We move forward several years, to Ethan who is entertaining his lovely daughter Sarah played by the adorable Emma Kantor; before being whisked away by her mother Kate, played by Nicole Ansari-Cox. Ethan is facing some problems with his landlord who is trying to evict him, so he can build a new lucrative residential property, but Ethan is determined not to move, and he is prepared for any tactic his landlord will try. Soon after the initial confrontation with his landlord he is paid a visit by two men, he assumes they are with his landlord and doesn’t open the door, they come back later and trap Ethan in his flat. They proceed to torture him, while asking him to confess, he desperately tells them he doesn’t know what they are talking about, all the while he assumes that his landlord had sent them to force him to relinquish his flat, but it turns out Kalahan, the preacher at the beginning had been killed, soon after the unprovoked rampage by a member of his flock, and these two men; one Jake played by Matt Dallas (The Indian) and the other Aaron (played brilliantly even down to the Southern accent) by Frank Whaley (Swimming with Sharks); are out for revenge, ordered so by Helen, who joins all of them later on.
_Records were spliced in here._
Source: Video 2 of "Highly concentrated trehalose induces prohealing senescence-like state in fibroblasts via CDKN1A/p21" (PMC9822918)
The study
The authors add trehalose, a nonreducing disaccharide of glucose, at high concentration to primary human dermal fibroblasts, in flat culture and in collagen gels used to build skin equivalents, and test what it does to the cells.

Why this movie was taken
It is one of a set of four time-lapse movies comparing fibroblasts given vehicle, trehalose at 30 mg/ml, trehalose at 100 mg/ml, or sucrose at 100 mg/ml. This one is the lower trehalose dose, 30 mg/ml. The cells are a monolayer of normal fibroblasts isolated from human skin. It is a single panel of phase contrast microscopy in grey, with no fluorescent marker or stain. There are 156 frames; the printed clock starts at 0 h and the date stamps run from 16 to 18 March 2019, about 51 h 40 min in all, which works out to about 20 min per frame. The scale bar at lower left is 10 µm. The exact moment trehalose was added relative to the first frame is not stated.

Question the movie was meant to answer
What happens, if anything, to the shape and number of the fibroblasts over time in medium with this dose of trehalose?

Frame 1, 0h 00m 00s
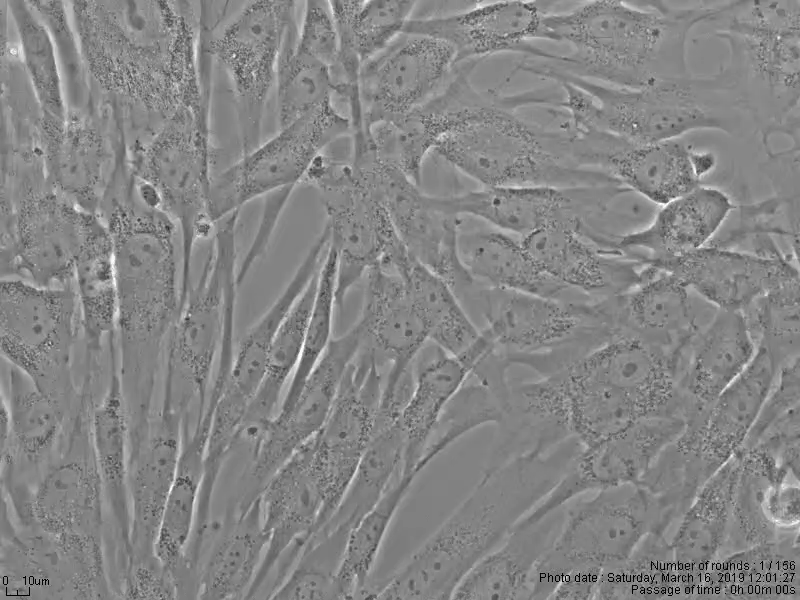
Dermal fibroblasts are the skin's matrix-building cells. In flat culture they grip the substrate through focal adhesions, pull on it with actin stress fibres, and crawl and divide until crowding slows them. Here they form a nearly confluent sheet: spindle-shaped cells lie in parallel bundles on one side, while broader, flatter cells spread on the other, with a few cell-free gaps still open to migration or division. Most look viable and well attached, with smooth oval nuclei, distinct nucleoli, and granules around the nucleus that are probably mitochondria, lysosomes and lipid droplets, though phase contrast cannot tell them apart. Two cells are rounding up, one refractile at the edge of the field and a broader one among the spread cells toward the upper right; either could be entering mitosis or detaching. A few small dense bodies are probably remnants of dead cells.

Trehalose crosses mammalian membranes poorly and is thought to enter mainly by endocytosis. In human fibroblasts it activates the transcription factor TFEB and raises lysosomal gene expression [PMC5303831]. At 30 mg/ml it also adds roughly 80–90 mOsm, so osmotic water loss could act alongside any sugar-specific signal; the sucrose movie helps separate these, although at the higher dose. No obvious shrinkage or widespread vacuolation is visible, but because the time of addition is unstated, this frame may not be an untreated baseline. The test is whether cells now divide, die, or change shape.

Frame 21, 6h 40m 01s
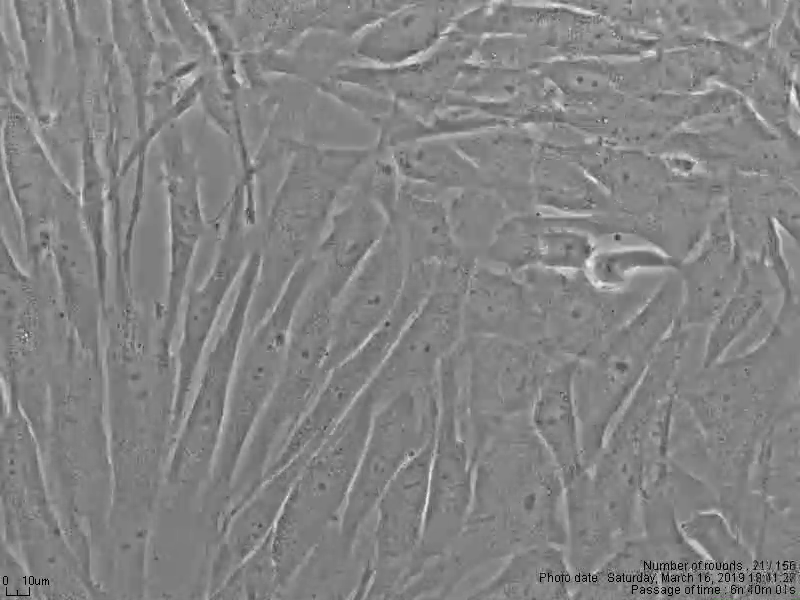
The fibroblasts are dividing as well as moving under this dose. At least four complete division over about 6 h 40 min: one at upper right by 40 min, one at upper left by 2 h, one at lower right by 5h 40m, and one at centre-right just now. In each, a spread cell becomes a large, dim sphere as adhesions release and the cortex stiffens, then splits and leaves two bodies that flatten within 20 to 40 minutes. The newest was a spindle an hour ago; its two daughters lie side by side, one still drawn into a tapering tail, probably an old process or retraction fibre.

The sheet also rearranges. Cells close the large gap in the lower centre, most of it within the first few hours, while the bundle beside it stays aligned and its cells look longer and narrower. Contact guidance between neighbours, with Rac-driven protrusion at the front and actomyosin retraction at the rear, probably drives this. Toward the upper left, cells thin into strands and small gaps reopen, so movement redistributes cells as well as filling space.

The rounded cell at the right edge is flat within 20 minutes. Neither mass shrinkage nor vacuolation appears, weakening the case for severe osmotic injury, though compression erases the granules, so lysosomal changes cannot be judged.

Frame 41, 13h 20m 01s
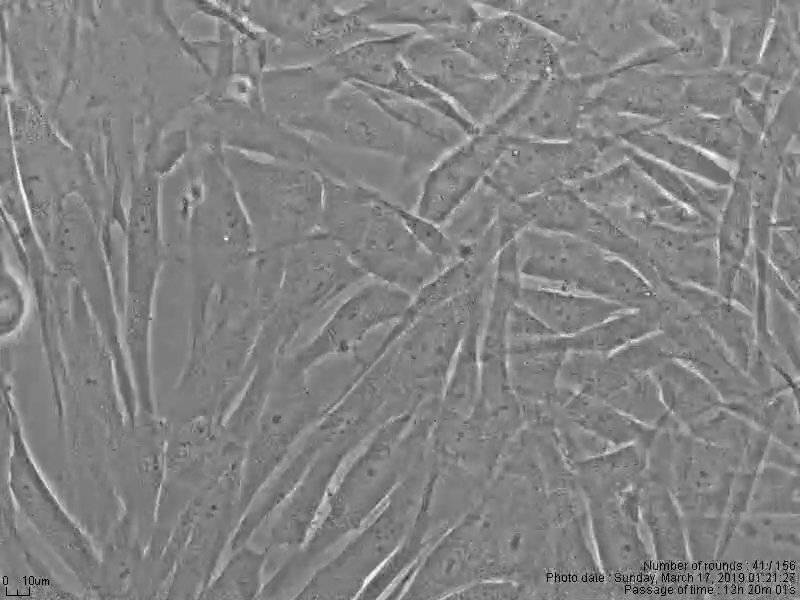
The fibroblasts are proliferating at this dose. At least nine cells in different parts of the sheet round up and split between 7h 40m and 12h 40m. Several first show a dark bar across the middle, the metaphase plate of aligned chromosomes; 20 minutes later two bodies stand apart across a bright cleft where the cleavage furrow has cut the cell, and both soon flatten. One cell in the lower right shows the whole series: spread at 8h 20m, plate at 8h 40m, two daughters at 9h. The quick sequence of cortical rounding, chromosome alignment, furrowing and respreading is what an unperturbed mitosis looks like at 20-minute sampling. A cell at lower left is slower: it stays contracted for about 40 minutes with a plate-like bar, blebs strongly at 12h, and is flat by 12h 20m to 12h 40m, so its outcome is less certain. Another cell is rounded at the left edge now.

The long gap on the left widens until about 9 to 10 h, then cells spread across it and fill much of it. On the right, broad cells give way to narrower, crossing spindles, as expected when division raises crowding. No dying patches or widespread enlargement appear, so this dose neither kills nor arrests the sheet so far.

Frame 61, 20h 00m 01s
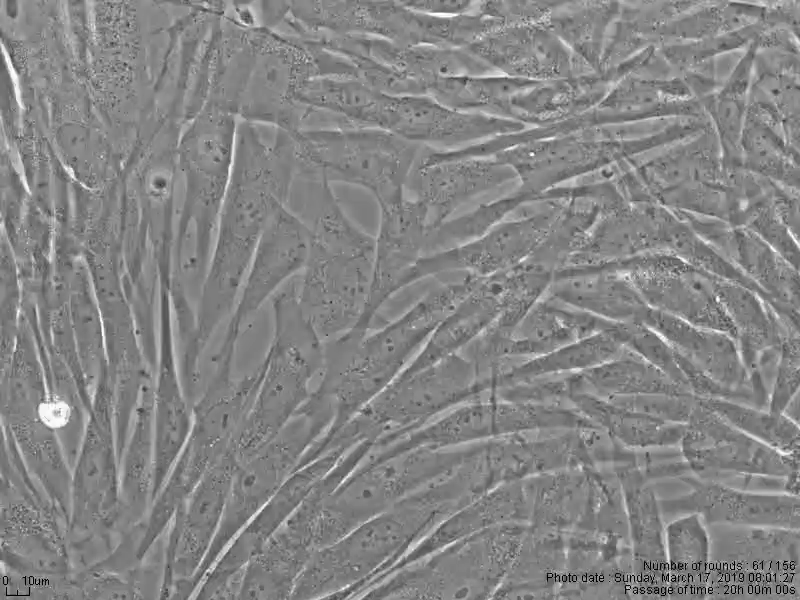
The fibroblasts are still dividing as they pack into a more ordered sheet. The rounded cell at the left edge splits at 13h 40m. Three more divide elsewhere: one in the upper centre, with a chromosome plate at 14h 40m and two daughters at 15 h, one in the central bundle at 17h 20m, and one at lower right at 19h 20m. Another rounds in the central gap near 16h 40m and is flat again within 40 minutes, probably also dividing.

Spindles that crossed in the upper and right regions now run mostly side by side, joining the lower bundle in a broad arc. Crowded fibroblasts align this way in other cultures, through contact guidance and steric collisions, so the pattern needs no trehalose-specific signal. The left gap closes by about 15 to 16 h; smaller gaps in the centre keep changing shape.

A cell at lower left takes a different course. It contracts unevenly at 18 h, becomes lumpy with a trailing tail, and by 18h 40m is a small, intensely bright sphere. It is clearly smaller and more refractile than the mitotic cells and has neither split nor respread over 80 minutes, so it is probably a shrunken, detached cell starting to die. Sharper granules here may only reflect refreshed compression, so they are not evidence of lysosomal buildup.

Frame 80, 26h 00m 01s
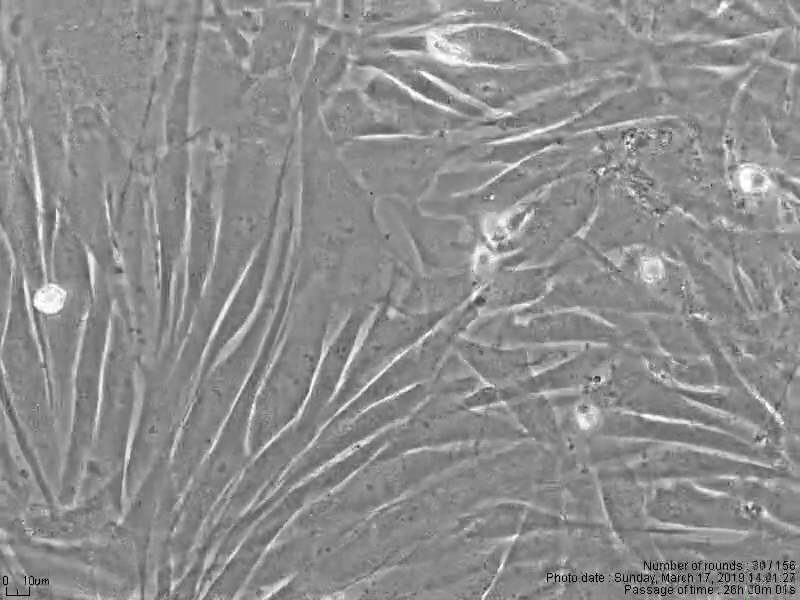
Some fibroblasts are now probably dying while others still divide. The deaths start near the top edge, where a cell contracts from about 20h 40m into a ragged bright body that never respreads. By about 23h clumps of dark granules appear on the crowded right side among shrunken, refractile cells, two of which stay near the same places until 26h. In the centre, a spread cell turns lumpy by 23h 40m, stays bright and vesicle-studded, and ends as two bright, irregular bodies. Persistence and fragmentation fit apoptosis, in which caspases dismantle adhesions and the cortex blebs; a division that failed at its last step could explain the central cell, and some debris could have drifted in.

The small sphere on the left also fails to respread over 6 h and moves along the bundle, as a detached, dying cell would.

Four cells meanwhile divide cleanly: at upper left by 22h 20m, in the lower bundle by 23h 20m, and two near the top by 25h and 25h 20m. Each forms a large, dim sphere and has two flattening daughters one frame later. Around them the left bundle becomes narrower and more parallel.

Loss is scattered rather than sheet-wide, so severe osmotic shock is unlikely; only the vehicle movie can tell trehalose stress from crowding or nutrient depletion.

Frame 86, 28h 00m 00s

Ethan is adamant he doesn’t know what they are talking about and despite their torture he doesn’t deviate from his story, the audience will no doubt feel this is a case of mistaken identity that is about to go horribly wrong, especially when Ethan’s lovely next door neighbour Amy played by Jess Weixler is equally bundled in to the shenanigans, and is used as a guinea pig to get Ethan to confess to all that his torturers would like him to confess to, while frighteningly for Ethan his wife and daughter are wondering why he hasn’t showed up and may just come to his flat to investigate.
As Good As Dead is a very dark movie, and many will be impressed by the acting abilities of all involved.